Change it now to handle sparc64 user space correctly again.
Quite likely nobody cares about parallel ports on sparc64, but there is no reason not to fix it.
Cc: stable@vger.kernel.org Fixes: 9a450484089d ("lp: support 64-bit time_t user space") Signed-off-by: Arnd Bergmann arnd@arndb.de
drivers/char/lp.c | 4 ++++ 1 file changed, 4 insertions(+)
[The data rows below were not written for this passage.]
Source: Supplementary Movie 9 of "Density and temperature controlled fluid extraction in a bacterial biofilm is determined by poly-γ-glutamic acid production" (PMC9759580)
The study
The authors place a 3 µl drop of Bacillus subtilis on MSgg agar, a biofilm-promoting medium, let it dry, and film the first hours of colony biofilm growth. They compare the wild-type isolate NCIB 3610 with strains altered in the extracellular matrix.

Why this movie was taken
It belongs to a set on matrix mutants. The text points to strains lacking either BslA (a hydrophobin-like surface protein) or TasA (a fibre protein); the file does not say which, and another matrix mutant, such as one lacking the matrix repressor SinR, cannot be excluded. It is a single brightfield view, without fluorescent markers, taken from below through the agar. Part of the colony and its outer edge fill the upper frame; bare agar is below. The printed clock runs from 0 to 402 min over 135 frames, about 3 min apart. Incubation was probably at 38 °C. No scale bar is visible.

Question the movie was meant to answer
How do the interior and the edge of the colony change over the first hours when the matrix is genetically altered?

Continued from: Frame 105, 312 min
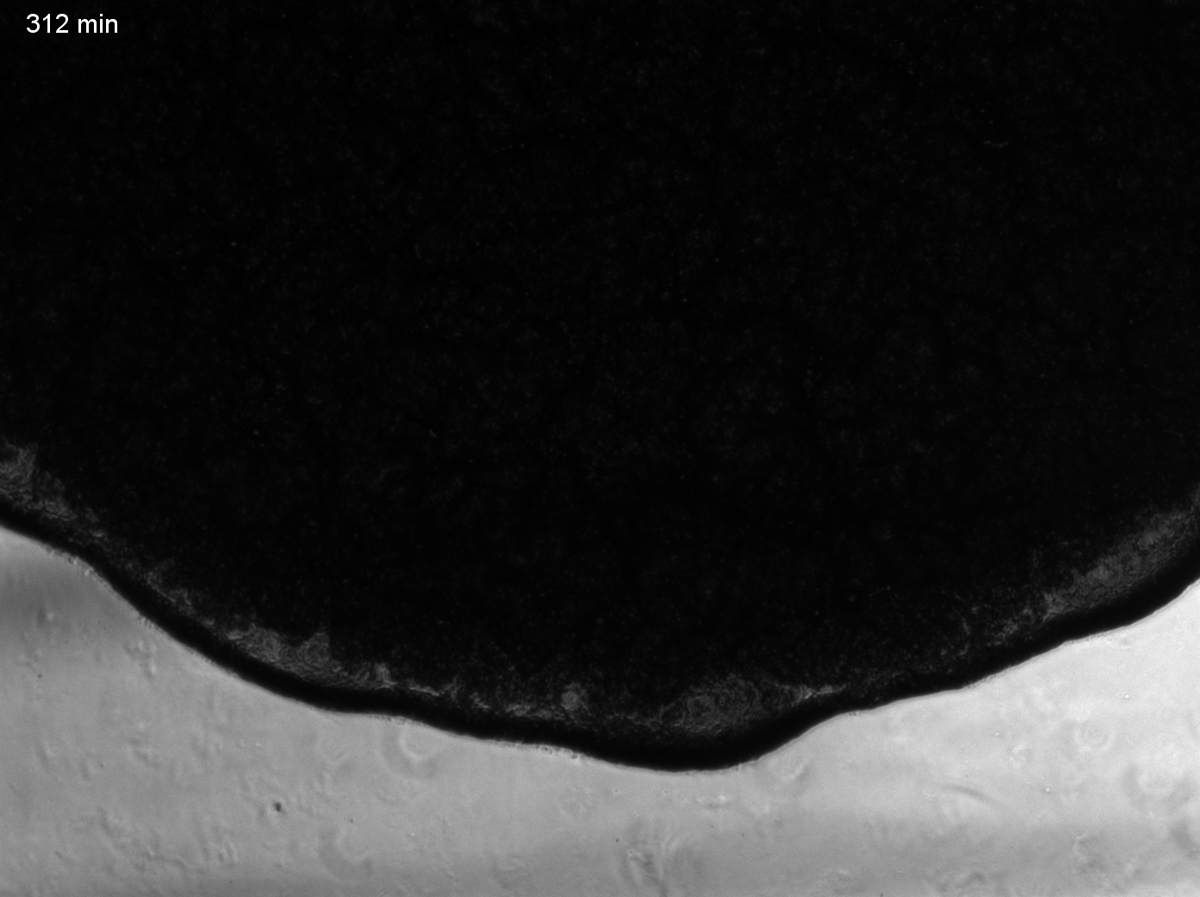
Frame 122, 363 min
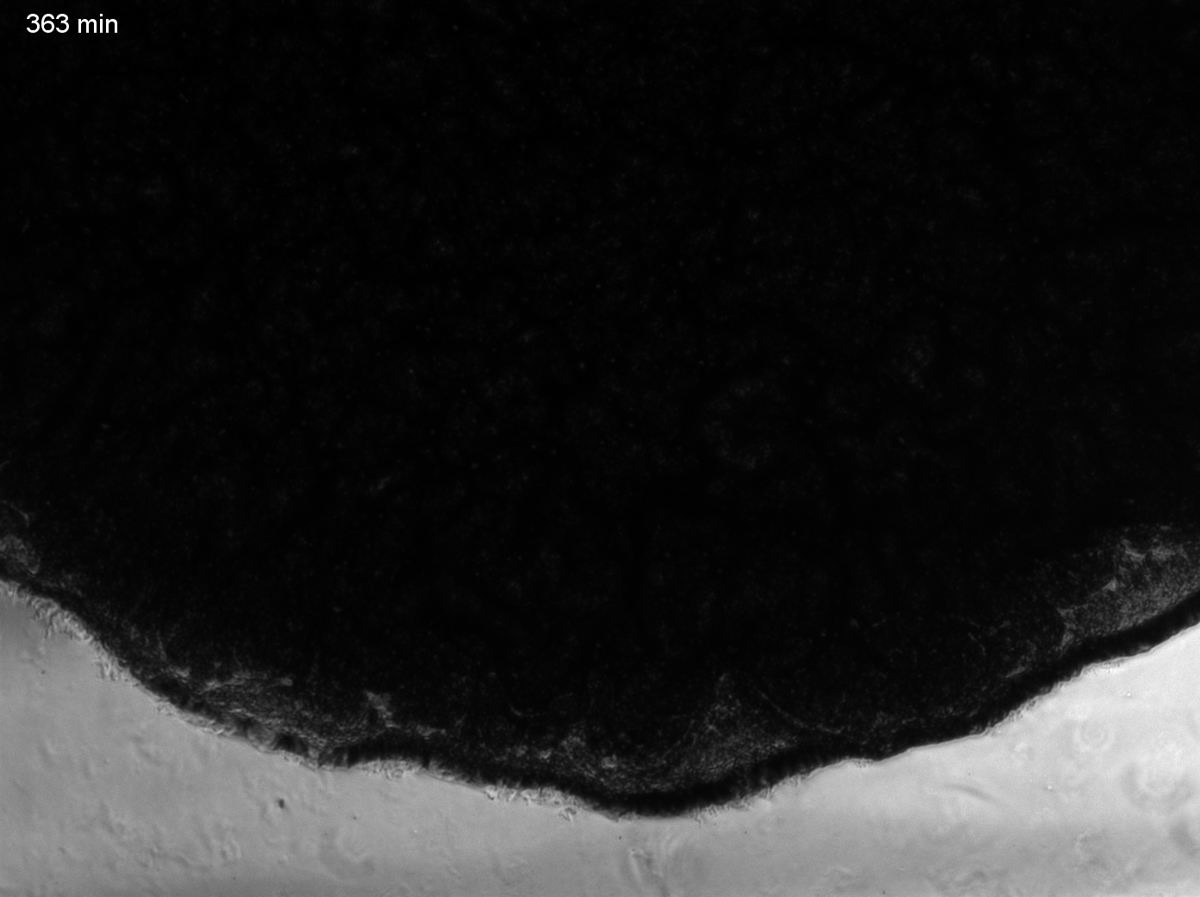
The colony's slower sectors speed up while its smooth margin breaks into a fringe of chains. Against fixed marks on the agar, the stretch beside the bulge more than doubles its pace from about 315–320 min and now keeps up with the bulge, which holds its earlier speed. The flank on the bulge's other side accelerates most, while the far flank slows slightly. The outline therefore becomes less scalloped, and local pinning has probably eased.

Over the same period bristle-like strands spread beyond the dark slope, from the accelerating flank and lobes to most of the edge, reaching the far flank last and most weakly. The slope becomes thinner and patchy where the fringe is strongest, so a thin layer of chains is probably creeping ahead of the thick front as the slope flattens there. Water loss, altered wetting or outward growth could each expose it; brightfield cannot separate these. In related work wild type and every matrix deletion tested sent chains out from the edge [PMC9486643], so the fringe does not identify the strain.

Behind the front, opaque masses enlarge with rounded borders, leaving translucent wedges. Deeper inside, the faint net of dark lines widens into winding bands, probably folds where biomass thickens under growth pressure, though pressing into the agar could look similar.

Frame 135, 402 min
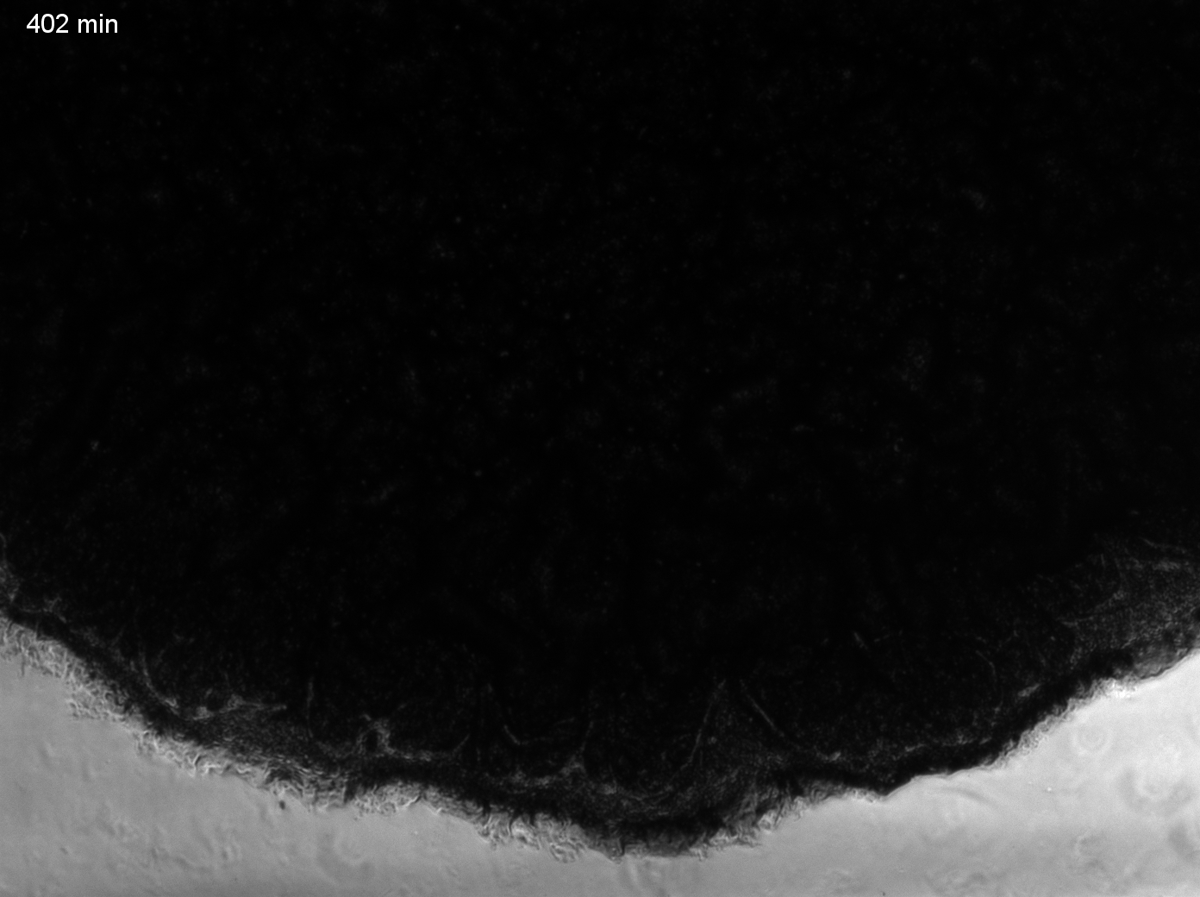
The colony now spreads mainly as a low layer of chains creeping ahead of its thick margin. The fringe widens from bristles into a mat of looped, interwoven strands, broadest on the flank where it first appeared. It takes over the bulge by about 384 min and becomes clear on the far flank by about 390 min, while the dark slope there breaks into patches. Lengthening chains, still joined end to end, probably buckle into loops as they push over agar. Early fluid loss or altered wetting could also expose them.

Against fixed agar marks, the bulge and its once-lagging neighbour now advance by similar distances. The first-fringed flank gains somewhat more and the far flank, where the fringe came last, clearly less, so spreading now follows the fringe more than the original pinning. Behind the front, translucent wedges shrink into narrow, curved seams between rounded opaque masses, probably where thickening chain domains press together. In the dark interior the winding bands widen further in the same places, as early wrinkles would, but brightfield from below cannot show whether they rise from the surface or dent the agar. Overall, growth filled and thickened the interior hours before the edge expanded. Without an identified wild-type comparison or matrix marker, this movie cannot assign that sequence to a particular mutation.

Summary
A *B. subtilis* colony grows as dividing cells, often left joined in chains, press against neighbours, agar and a wetted edge; matrix, water and surfactant can alter how easily they spread. Here the cells start in fixed clumps inside a dried drop boundary (0 min). They thicken in place by 57 min, and by 108 min the clumps become nearly opaque, probably by stacking into layers. Gaps close from their margins, with only remnants left at 210 min and the last gone by about 252 min. The edge roughens into loops and teeth, then becomes a smooth, steep margin between about 180 and 228 min, having barely moved until 210 min. A real front advances by 261 min, unevenly, giving the scalloped outline at 312 min. From about 310 min a low fringe of chains begins to appear beyond the thick margin, slower sectors speed up, and by 402 min the fringe leads most of the edge. Meanwhile a faint net of dark lines inside widens into winding bands, probably early folds. Growth therefore filled and thickened the colony before expanding it, probably because the original contact line resisted spreading.

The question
The movie answers the question partly. It clearly shows how interior and edge change in this colony: clumps thicken and merge in place (0, 57 and 210 min), whereas the edge stays nearly pinned, forms a steep margin (210 min), advances in lobes (312 min) and then puts out a chain fringe (402 min). It does not show what altering the matrix does. The strain is unnamed, and brightfield cannot detect BslA, TasA or exopolysaccharide. Three other colonies filmed in this study, strains also unstated, form a similar steep band at about 200 min, and two later put out a chain fringe, so the edge sequence is not special to this colony. Its clumped start and early opacity are: it passes under a fifth of the agar's light by about 160 min, the others not before about 340 min. Part of that gap may reflect the uneven inoculum. Clumping and chaining fit a *sinR* mutant, but are not diagnostic. Opacity makes later interior change faint, though not invisible.

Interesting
1. The edge unpins locally: a whorl of chains forms at about 231 min, one sector bulges outside it after about 243 min, and its lagging neighbour matches the bulge's speed only after about 320 min. Local wetting, friction or chain buckling may set the onset of spreading. The unevenness is certain, the cause is not. Prewetted agar, added surfactin and a surfactin-deficient strain would test it, with edge speed tracked by sector.

2. The margin turns from ragged to smooth and steep, then ragged again from about 310 min. Fluid may first swell over the chains and later recede or flatten, exposing them. The sequence is clear; a fluid cause is moderately likely. Side-view optical coherence tomography, humidity changes and agar osmolarity changes could separate fluid from cell stacking.

3. The interior net of dark lines seen from about 261 min widens in place into winding bands by 402 min, and curved seams separate opaque masses nearer the edge. The bands may be early wrinkles, which in other work need exopolysaccharide and TasA [PMC4403855]; the seams may be borders between chain domains. The pattern is real, its meaning uncertain. Surface profiling, longer filming, and *tasA*, *eps* and *sinR* strains side by side would test the wrinkles; mixing two differently labelled but otherwise identical strains would test the seams.

diff --git a/drivers/char/lp.c b/drivers/char/lp.c index 7c9269e3477a..bd95aba1f9fe 100644 --- a/drivers/char/lp.c +++ b/drivers/char/lp.c @@ -713,6 +713,10 @@ static int lp_set_timeout64(unsigned int minor, void __user *arg) if (copy_from_user(karg, arg, sizeof(karg))) return -EFAULT;
- /* sparc64 suseconds_t is 32-bit only */
- if (IS_ENABLED(CONFIG_SPARC64) && !in_compat_syscall())
karg[1] >>= 32;
- return lp_set_timeout(minor, karg[0], karg[1]);
}
It seems like it would make way more sense to use __kernel_old_timeval. Then you don't have to explicitly handle the sparc64 oddity.
As it is, this still over-reads from user-space which might result in a spurious -EFAULT.
Ben.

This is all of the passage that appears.